§ THE TASK
Below are some entries; can you quote all of them exactly?

### SUPPLIED DATA ###

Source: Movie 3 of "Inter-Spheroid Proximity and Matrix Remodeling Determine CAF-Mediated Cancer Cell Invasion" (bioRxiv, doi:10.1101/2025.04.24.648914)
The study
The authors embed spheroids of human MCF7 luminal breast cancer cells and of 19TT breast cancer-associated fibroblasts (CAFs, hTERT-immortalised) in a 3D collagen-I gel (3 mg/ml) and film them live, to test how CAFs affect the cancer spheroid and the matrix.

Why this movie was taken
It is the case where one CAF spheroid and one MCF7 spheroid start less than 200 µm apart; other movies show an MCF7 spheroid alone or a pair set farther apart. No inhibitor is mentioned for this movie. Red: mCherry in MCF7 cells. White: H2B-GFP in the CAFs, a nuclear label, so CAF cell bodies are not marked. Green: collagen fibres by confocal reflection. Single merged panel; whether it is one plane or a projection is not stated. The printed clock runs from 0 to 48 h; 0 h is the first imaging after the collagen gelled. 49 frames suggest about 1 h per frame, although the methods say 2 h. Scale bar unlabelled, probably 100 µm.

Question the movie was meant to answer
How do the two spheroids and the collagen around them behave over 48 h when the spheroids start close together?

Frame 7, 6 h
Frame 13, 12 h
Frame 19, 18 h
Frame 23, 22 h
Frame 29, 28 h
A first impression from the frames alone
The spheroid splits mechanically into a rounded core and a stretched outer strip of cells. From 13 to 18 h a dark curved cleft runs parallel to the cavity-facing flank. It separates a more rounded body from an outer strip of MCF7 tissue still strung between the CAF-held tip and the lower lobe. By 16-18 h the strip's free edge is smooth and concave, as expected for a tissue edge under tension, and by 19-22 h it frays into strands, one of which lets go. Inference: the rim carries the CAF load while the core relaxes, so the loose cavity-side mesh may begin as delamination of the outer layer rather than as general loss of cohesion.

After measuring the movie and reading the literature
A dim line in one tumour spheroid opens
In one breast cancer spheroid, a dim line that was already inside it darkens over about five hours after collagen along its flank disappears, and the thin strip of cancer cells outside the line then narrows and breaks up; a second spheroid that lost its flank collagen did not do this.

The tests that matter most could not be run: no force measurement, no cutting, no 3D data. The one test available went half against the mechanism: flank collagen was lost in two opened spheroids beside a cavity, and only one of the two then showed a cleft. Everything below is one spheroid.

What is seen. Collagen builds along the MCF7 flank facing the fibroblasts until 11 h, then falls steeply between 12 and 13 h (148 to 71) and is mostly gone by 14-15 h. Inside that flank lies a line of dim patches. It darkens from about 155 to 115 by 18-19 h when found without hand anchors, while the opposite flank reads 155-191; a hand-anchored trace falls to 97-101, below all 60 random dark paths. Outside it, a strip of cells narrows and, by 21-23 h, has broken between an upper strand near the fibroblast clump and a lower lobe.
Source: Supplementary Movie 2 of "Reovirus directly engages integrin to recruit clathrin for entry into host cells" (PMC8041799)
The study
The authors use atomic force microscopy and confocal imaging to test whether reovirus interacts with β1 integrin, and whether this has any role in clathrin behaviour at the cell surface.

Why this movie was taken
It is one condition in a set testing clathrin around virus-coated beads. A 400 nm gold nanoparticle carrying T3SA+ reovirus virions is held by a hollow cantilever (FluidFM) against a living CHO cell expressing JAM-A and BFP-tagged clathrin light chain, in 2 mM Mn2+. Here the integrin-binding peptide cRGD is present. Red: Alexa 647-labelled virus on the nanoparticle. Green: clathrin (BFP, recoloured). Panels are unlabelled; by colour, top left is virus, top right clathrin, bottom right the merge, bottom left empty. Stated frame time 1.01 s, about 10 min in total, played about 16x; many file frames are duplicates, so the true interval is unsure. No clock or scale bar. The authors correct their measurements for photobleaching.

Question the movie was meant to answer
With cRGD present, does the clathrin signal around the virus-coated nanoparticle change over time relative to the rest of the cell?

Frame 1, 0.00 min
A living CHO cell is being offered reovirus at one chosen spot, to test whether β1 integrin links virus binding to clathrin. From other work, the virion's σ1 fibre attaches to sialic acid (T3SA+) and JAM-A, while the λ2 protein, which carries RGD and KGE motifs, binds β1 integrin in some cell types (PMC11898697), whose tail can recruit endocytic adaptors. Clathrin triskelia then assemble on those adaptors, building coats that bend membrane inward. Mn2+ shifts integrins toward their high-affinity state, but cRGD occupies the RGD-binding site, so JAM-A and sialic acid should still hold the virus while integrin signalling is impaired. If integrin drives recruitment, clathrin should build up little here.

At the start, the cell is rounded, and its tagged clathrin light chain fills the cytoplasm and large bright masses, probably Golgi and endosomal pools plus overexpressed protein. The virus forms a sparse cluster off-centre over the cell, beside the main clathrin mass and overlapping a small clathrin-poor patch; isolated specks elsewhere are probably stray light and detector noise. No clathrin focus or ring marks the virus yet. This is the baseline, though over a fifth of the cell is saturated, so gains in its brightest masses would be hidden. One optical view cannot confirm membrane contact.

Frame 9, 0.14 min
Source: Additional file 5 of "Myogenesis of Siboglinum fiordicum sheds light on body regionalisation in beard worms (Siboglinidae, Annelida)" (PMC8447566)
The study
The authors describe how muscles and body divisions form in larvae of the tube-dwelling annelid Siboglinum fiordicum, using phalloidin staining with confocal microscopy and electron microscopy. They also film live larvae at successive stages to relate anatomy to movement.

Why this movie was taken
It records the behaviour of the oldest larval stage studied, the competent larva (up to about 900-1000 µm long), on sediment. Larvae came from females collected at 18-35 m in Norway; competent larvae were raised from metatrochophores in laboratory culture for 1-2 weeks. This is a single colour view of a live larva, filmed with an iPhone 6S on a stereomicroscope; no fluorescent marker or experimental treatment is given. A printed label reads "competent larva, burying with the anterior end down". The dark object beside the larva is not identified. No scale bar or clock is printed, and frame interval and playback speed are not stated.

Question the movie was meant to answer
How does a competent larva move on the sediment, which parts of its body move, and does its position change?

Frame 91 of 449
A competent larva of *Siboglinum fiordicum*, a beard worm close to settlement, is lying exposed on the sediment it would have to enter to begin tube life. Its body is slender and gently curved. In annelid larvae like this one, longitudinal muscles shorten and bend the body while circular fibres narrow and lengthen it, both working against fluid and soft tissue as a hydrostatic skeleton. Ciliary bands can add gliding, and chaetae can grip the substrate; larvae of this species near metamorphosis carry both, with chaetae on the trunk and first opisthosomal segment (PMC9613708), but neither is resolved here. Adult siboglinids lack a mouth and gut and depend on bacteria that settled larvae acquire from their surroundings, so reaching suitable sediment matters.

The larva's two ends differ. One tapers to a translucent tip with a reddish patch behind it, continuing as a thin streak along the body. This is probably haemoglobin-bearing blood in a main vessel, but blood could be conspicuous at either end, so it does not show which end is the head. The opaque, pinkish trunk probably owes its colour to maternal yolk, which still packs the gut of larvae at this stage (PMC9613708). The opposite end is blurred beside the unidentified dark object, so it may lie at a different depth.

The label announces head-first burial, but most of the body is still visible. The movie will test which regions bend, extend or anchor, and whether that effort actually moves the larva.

###

§ OUTPUT OF THE EXERCISE
Source: Movie 3 of "Inter-Spheroid Proximity and Matrix Remodeling Determine CAF-Mediated Cancer Cell Invasion" (bioRxiv, doi:10.1101/2025.04.24.648914)
The study
The authors embed spheroids of human MCF7 luminal breast cancer cells and of 19TT breast cancer-associated fibroblasts (CAFs, hTERT-immortalised) in a 3D collagen-I gel (3 mg/ml) and film them live, to test how CAFs affect the cancer spheroid and the matrix.

Why this movie was taken
It is the case where one CAF spheroid and one MCF7 spheroid start less than 200 µm apart; other movies show an MCF7 spheroid alone or a pair set farther apart. No inhibitor is mentioned for this movie. Red: mCherry in MCF7 cells. White: H2B-GFP in the CAFs, a nuclear label, so CAF cell bodies are not marked. Green: collagen fibres by confocal reflection. Single merged panel; whether it is one plane or a projection is not stated. The printed clock runs from 0 to 48 h; 0 h is the first imaging after the collagen gelled. 49 frames suggest about 1 h per frame, although the methods say 2 h. Scale bar unlabelled, probably 100 µm.

Question the movie was meant to answer
How do the two spheroids and the collagen around them behave over 48 h when the spheroids start close together?

Frame 7, 6 h
Frame 13, 12 h
Frame 19, 18 h
Frame 23, 22 h
Frame 29, 28 h
A first impression from the frames alone
The spheroid splits mechanically into a rounded core and a stretched outer strip of cells. From 13 to 18 h a dark curved cleft runs parallel to the cavity-facing flank. It separates a more rounded body from an outer strip of MCF7 tissue still strung between the CAF-held tip and the lower lobe. By 16-18 h the strip's free edge is smooth and concave, as expected for a tissue edge under tension, and by 19-22 h it frays into strands, one of which lets go. Inference: the rim carries the CAF load while the core relaxes, so the loose cavity-side mesh may begin as delamination of the outer layer rather than as general loss of cohesion.

After measuring the movie and reading the literature
A dim line in one tumour spheroid opens
In one breast cancer spheroid, a dim line that was already inside it darkens over about five hours after collagen along its flank disappears, and the thin strip of cancer cells outside the line then narrows and breaks up; a second spheroid that lost its flank collagen did not do this.

The tests that matter most could not be run: no force measurement, no cutting, no 3D data. The one test available went half against the mechanism: flank collagen was lost in two opened spheroids beside a cavity, and only one of the two then showed a cleft. Everything below is one spheroid.

What is seen. Collagen builds along the MCF7 flank facing the fibroblasts until 11 h, then falls steeply between 12 and 13 h (148 to 71) and is mostly gone by 14-15 h. Inside that flank lies a line of dim patches. It darkens from about 155 to 115 by 18-19 h when found without hand anchors, while the opposite flank reads 155-191; a hand-anchored trace falls to 97-101, below all 60 random dark paths. Outside it, a strip of cells narrows and, by 21-23 h, has broken between an upper strand near the fibroblast clump and a lower lobe.
Source: Supplementary Movie 2 of "Reovirus directly engages integrin to recruit clathrin for entry into host cells" (PMC8041799)
The study
The authors use atomic force microscopy and confocal imaging to test whether reovirus interacts with β1 integrin, and whether this has any role in clathrin behaviour at the cell surface.

Why this movie was taken
It is one condition in a set testing clathrin around virus-coated beads. A 400 nm gold nanoparticle carrying T3SA+ reovirus virions is held by a hollow cantilever (FluidFM) against a living CHO cell expressing JAM-A and BFP-tagged clathrin light chain, in 2 mM Mn2+. Here the integrin-binding peptide cRGD is present. Red: Alexa 647-labelled virus on the nanoparticle. Green: clathrin (BFP, recoloured). Panels are unlabelled; by colour, top left is virus, top right clathrin, bottom right the merge, bottom left empty. Stated frame time 1.01 s, about 10 min in total, played about 16x; many file frames are duplicates, so the true interval is unsure. No clock or scale bar. The authors correct their measurements for photobleaching.

Question the movie was meant to answer
With cRGD present, does the clathrin signal around the virus-coated nanoparticle change over time relative to the rest of the cell?

Frame 1, 0.00 min
A living CHO cell is being offered reovirus at one chosen spot, to test whether β1 integrin links virus binding to clathrin. From other work, the virion's σ1 fibre attaches to sialic acid (T3SA+) and JAM-A, while the λ2 protein, which carries RGD and KGE motifs, binds β1 integrin in some cell types (PMC11898697), whose tail can recruit endocytic adaptors. Clathrin triskelia then assemble on those adaptors, building coats that bend membrane inward. Mn2+ shifts integrins toward their high-affinity state, but cRGD occupies the RGD-binding site, so JAM-A and sialic acid should still hold the virus while integrin signalling is impaired. If integrin drives recruitment, clathrin should build up little here.

At the start, the cell is rounded, and its tagged clathrin light chain fills the cytoplasm and large bright masses, probably Golgi and endosomal pools plus overexpressed protein. The virus forms a sparse cluster off-centre over the cell, beside the main clathrin mass and overlapping a small clathrin-poor patch; isolated specks elsewhere are probably stray light and detector noise. No clathrin focus or ring marks the virus yet. This is the baseline, though over a fifth of the cell is saturated, so gains in its brightest masses would be hidden. One optical view cannot confirm membrane contact.

Frame 9, 0.14 min
Source: Additional file 5 of "Myogenesis of Siboglinum fiordicum sheds light on body regionalisation in beard worms (Siboglinidae, Annelida)" (PMC8447566)
The study
The authors describe how muscles and body divisions form in larvae of the tube-dwelling annelid Siboglinum fiordicum, using phalloidin staining with confocal microscopy and electron microscopy. They also film live larvae at successive stages to relate anatomy to movement.

Why this movie was taken
It records the behaviour of the oldest larval stage studied, the competent larva (up to about 900-1000 µm long), on sediment. Larvae came from females collected at 18-35 m in Norway; competent larvae were raised from metatrochophores in laboratory culture for 1-2 weeks. This is a single colour view of a live larva, filmed with an iPhone 6S on a stereomicroscope; no fluorescent marker or experimental treatment is given. A printed label reads "competent larva, burying with the anterior end down". The dark object beside the larva is not identified. No scale bar or clock is printed, and frame interval and playback speed are not stated.

Question the movie was meant to answer
How does a competent larva move on the sediment, which parts of its body move, and does its position change?

Frame 91 of 449
A competent larva of *Siboglinum fiordicum*, a beard worm close to settlement, is lying exposed on the sediment it would have to enter to begin tube life. Its body is slender and gently curved. In annelid larvae like this one, longitudinal muscles shorten and bend the body while circular fibres narrow and lengthen it, both working against fluid and soft tissue as a hydrostatic skeleton. Ciliary bands can add gliding, and chaetae can grip the substrate; larvae of this species near metamorphosis carry both, with chaetae on the trunk and first opisthosomal segment (PMC9613708), but neither is resolved here. Adult siboglinids lack a mouth and gut and depend on bacteria that settled larvae acquire from their surroundings, so reaching suitable sediment matters.

The larva's two ends differ. One tapers to a translucent tip with a reddish patch behind it, continuing as a thin streak along the body. This is probably haemoglobin-bearing blood in a main vessel, but blood could be conspicuous at either end, so it does not show which end is the head. The opaque, pinkish trunk probably owes its colour to maternal yolk, which still packs the gut of larvae at this stage (PMC9613708). The opposite end is blurred beside the unidentified dark object, so it may lie at a different depth.

The label announces head-first burial, but most of the body is still visible. The movie will test which regions bend, extend or anchor, and whether that effort actually moves the larva.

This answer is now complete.